FormerlyHemlock
Hero
Insulting other members
I call shenanighans. You defined the hooks as things that happened near the PCs:Because you’re wrong.
I play games of all kinds, and there really isn’t anything more plausible about the more trad type games than the more narrative focused games.
You’re still operating under this idea that everything that happens to the PCs is coincidence. Not that they’re actively trying to make things happen, but that seemingly random things happen, but then turn out to be connected to them in some way.
"Hooks spring up all about... (A) this NPC has a favor to request, (B) and that NPC has lore about a nearby site, and (C) another wants his brother rescued from the Brotherhood of the Ebon Hand."
You cannot now claim that these are things the PCs made happen unless for example the PCs are the ones who kidnapped the brother and gave him to the Brotherhood.
YOU are the one who picked these examples. You're the one who made the assumptions that led to A, B, and C being NPC-driven hooks. If you'll recall, I was the one who mentioned earlier that you can have PC-driven scenarios like the PCs trying to run a con game on a wealthy businessman or seduce an emperor, and you just kept saying that was the same as NPC-driven narrative contrivance in your eyes. You're wrong.
And at the same time you accept the kind of “weirdness magnet” trope that would define D&D type play of the traditional sort… wandering adventurers with no connections to anything other than the quest for gold and xp… which is a contrivance so utter and complete that I cannot understand how you can express concern about contrivances.
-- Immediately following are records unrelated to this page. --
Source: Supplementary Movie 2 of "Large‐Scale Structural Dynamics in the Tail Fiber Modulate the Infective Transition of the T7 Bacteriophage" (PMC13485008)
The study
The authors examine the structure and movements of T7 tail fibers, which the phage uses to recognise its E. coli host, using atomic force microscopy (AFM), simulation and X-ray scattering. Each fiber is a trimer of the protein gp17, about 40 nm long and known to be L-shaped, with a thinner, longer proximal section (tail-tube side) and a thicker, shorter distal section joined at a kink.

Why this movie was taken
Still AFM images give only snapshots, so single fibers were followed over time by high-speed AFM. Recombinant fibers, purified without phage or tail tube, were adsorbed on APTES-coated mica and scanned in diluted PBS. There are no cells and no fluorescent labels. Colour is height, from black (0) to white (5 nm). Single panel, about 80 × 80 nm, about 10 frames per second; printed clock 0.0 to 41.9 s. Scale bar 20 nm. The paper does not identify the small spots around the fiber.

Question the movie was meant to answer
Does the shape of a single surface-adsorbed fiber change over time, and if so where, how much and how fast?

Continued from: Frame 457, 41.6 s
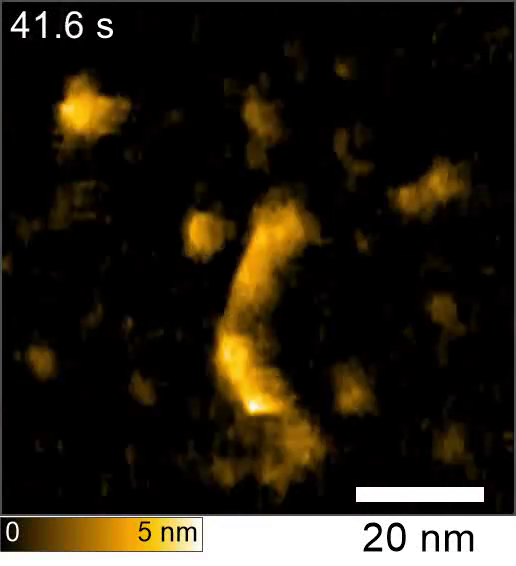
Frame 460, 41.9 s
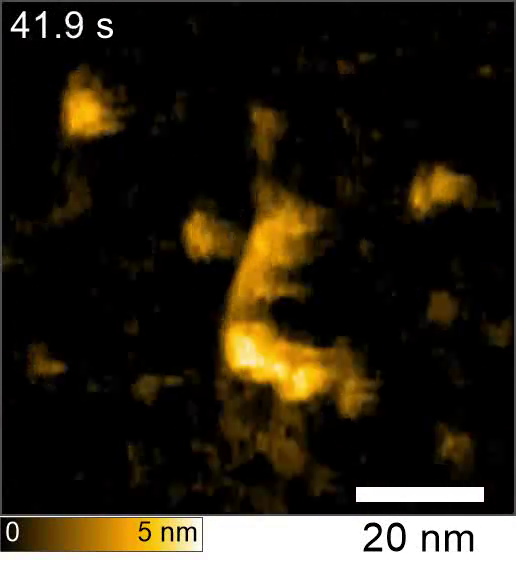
The fiber closes its hinge again, so the wide bend was a brief excursion. The distal section still points away from the arm at 41.8 s, at roughly 135° though its outer half is offset by motion during the scan. Seeing the opening in a second scan makes it more credible. By 41.9 s the section has swung back some 35° toward the arm, to about 100°, within one scan. The arm barely turns and the kink moves by only a couple of nanometres, so flexing centres on the kink. Two main high domains again lie about 10 nm apart, consistent with a folded unit.

The distal tip has regained its neighbouring adsorbate, which stayed in place. The low patch beneath persists with the section fully visible, so at least part of it is probably loose adsorbate or poor tip tracking.

Over 42 s this fiber keeps returning to roughly 95–110°, with fast excursions to about 80–90° and 120–135° and one shortened, nearly straight scan at 6.8 s. That suggests a soft, biased hinge. On a phage, such bending could help the fiber tips reach receptors, but this movie does not test that.

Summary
The gp17 trimer behaves as two folded sections joined by a soft, biased hinge. Thermal motion probably bends it, weak APTES contacts restrain it, and the scanning tip may nudge it. The fiber starts as a steady L somewhat wider than a right angle (0.0–2.7 s). Within one scan, at 2.9 s, it folds to about 80–90° as the arm swings 30° and the kink shifts about 9 nm. From 3.3 to 5.9 s its distal section flaps between about 90° and 120°, the most mobile spell of the movie. The arm then swings back in two lasting steps, at 6.0 and 10.7 s, recovering only about half of its swing, so posture on the surface changes in jumps and does not fully reset. From 10.7 s the hinge mostly fluctuates around 95–110°, with a tighter fold at 13.8 s and an opening to about 130–135° at 41.6–41.8 s. At 22.3 s the L reorients with little bending, so surface slip and flexing are separate motions. The distal section is repeatedly caught swung outward or in pieces for one scan (6.8, 8.4, 11.9, 23.1, 32.5, 33.7 s) and returns with its high domains, which argues against unfolding. By 41.9 s the angle is near 100°, the overall architecture intact.

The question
Yes, the shape changes. Bending centres on the kink, perhaps extending into the arm's inner stretch. The angle is usually about 95–110°, with excursions to about 80–90° (2.9, 13.8 s), 120–125° (3.8, 5.6 s) and 130–135° (41.6–41.8 s); a shortened, nearly straight shape at 6.8 s is less certain. Another fiber in this study straightens fully and briefly, so such excursions are plausible. Swings of 20–35° occur between successive scans, about 0.14 s apart, so true rates may be faster. The best evidence is 2.7–5.8 s and 41.5–41.9 s, when one section turns far more than the other while nearby adsorbates stay put. The movie answers clearly whether and where, but only partly how much and how fast: it follows one fiber, angles carry an uncertainty of 5–10°, drift skews some scans (27.5 s), mid-scan jumps blur others (7.8, 32.5 s), and surface and tip effects are not separated from intrinsic flexibility.

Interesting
1. The arm stands only about 2 nm high for several nanometres beside the kink in essentially every scan, against about 3.5 nm at its outer end, and often curves there (24.4, 41.9 s). A slender stretch may spread the bend beyond a point hinge. Confidence is high that it is slim, low to moderate that it is softer. Curvature analysis across many fibers, scanned in two directions, and mutants stiffened there would test it.

2. The two high distal domains trade prominence (35.2 versus 38.8 s) while the section stays folded. The changes are nearly independent from one scan to the next, so they reflect either fast small rolls about the long axis or uneven tip tracking, not a slow roll. Confidence in rolling is low. Site-specific tags on the distal domains or simulated AFM images of rolled models would test it.

3. Hinge mobility tracks contact with one stationary adsorbate. While the distal tip stands clear of it (2.9–5.9 s) the angle spreads about three to four times more widely than after 10.7 s, when they touch in over 90% of scans; the widest late opening coincides with a release (41.6 s). Weak contacts may hold the hinge near its usual bend. Confidence is low to moderate, since swinging away itself opens the gap and the arm's posture changed too. Comparing hinge angles on bare and LPS-coated surfaces, at several scan forces, would test it.

This is exactly the emotional defensiveness I was talking about. You're incapable apparently of just having a normal conversation: "Doesn't a world that's been set up so that danger and chaos is logical everywhere require some degree of contrivance to create?" "Sure, but it's self-sustaining once created, and I've already said that I'm more simulationist at gametime than I am as a worldbuilder. Having a contrived setting doesn't bother me the way unexplained coincidences during play would."
Other people don't universally have the same hangups you do about needing to be seen as running a virtuously "realistic" game. Some of us are just pragmatically interested in realism, where appropriate, for what it does to gameplay (makes it easier to get in character) and willing suspension of disbelief.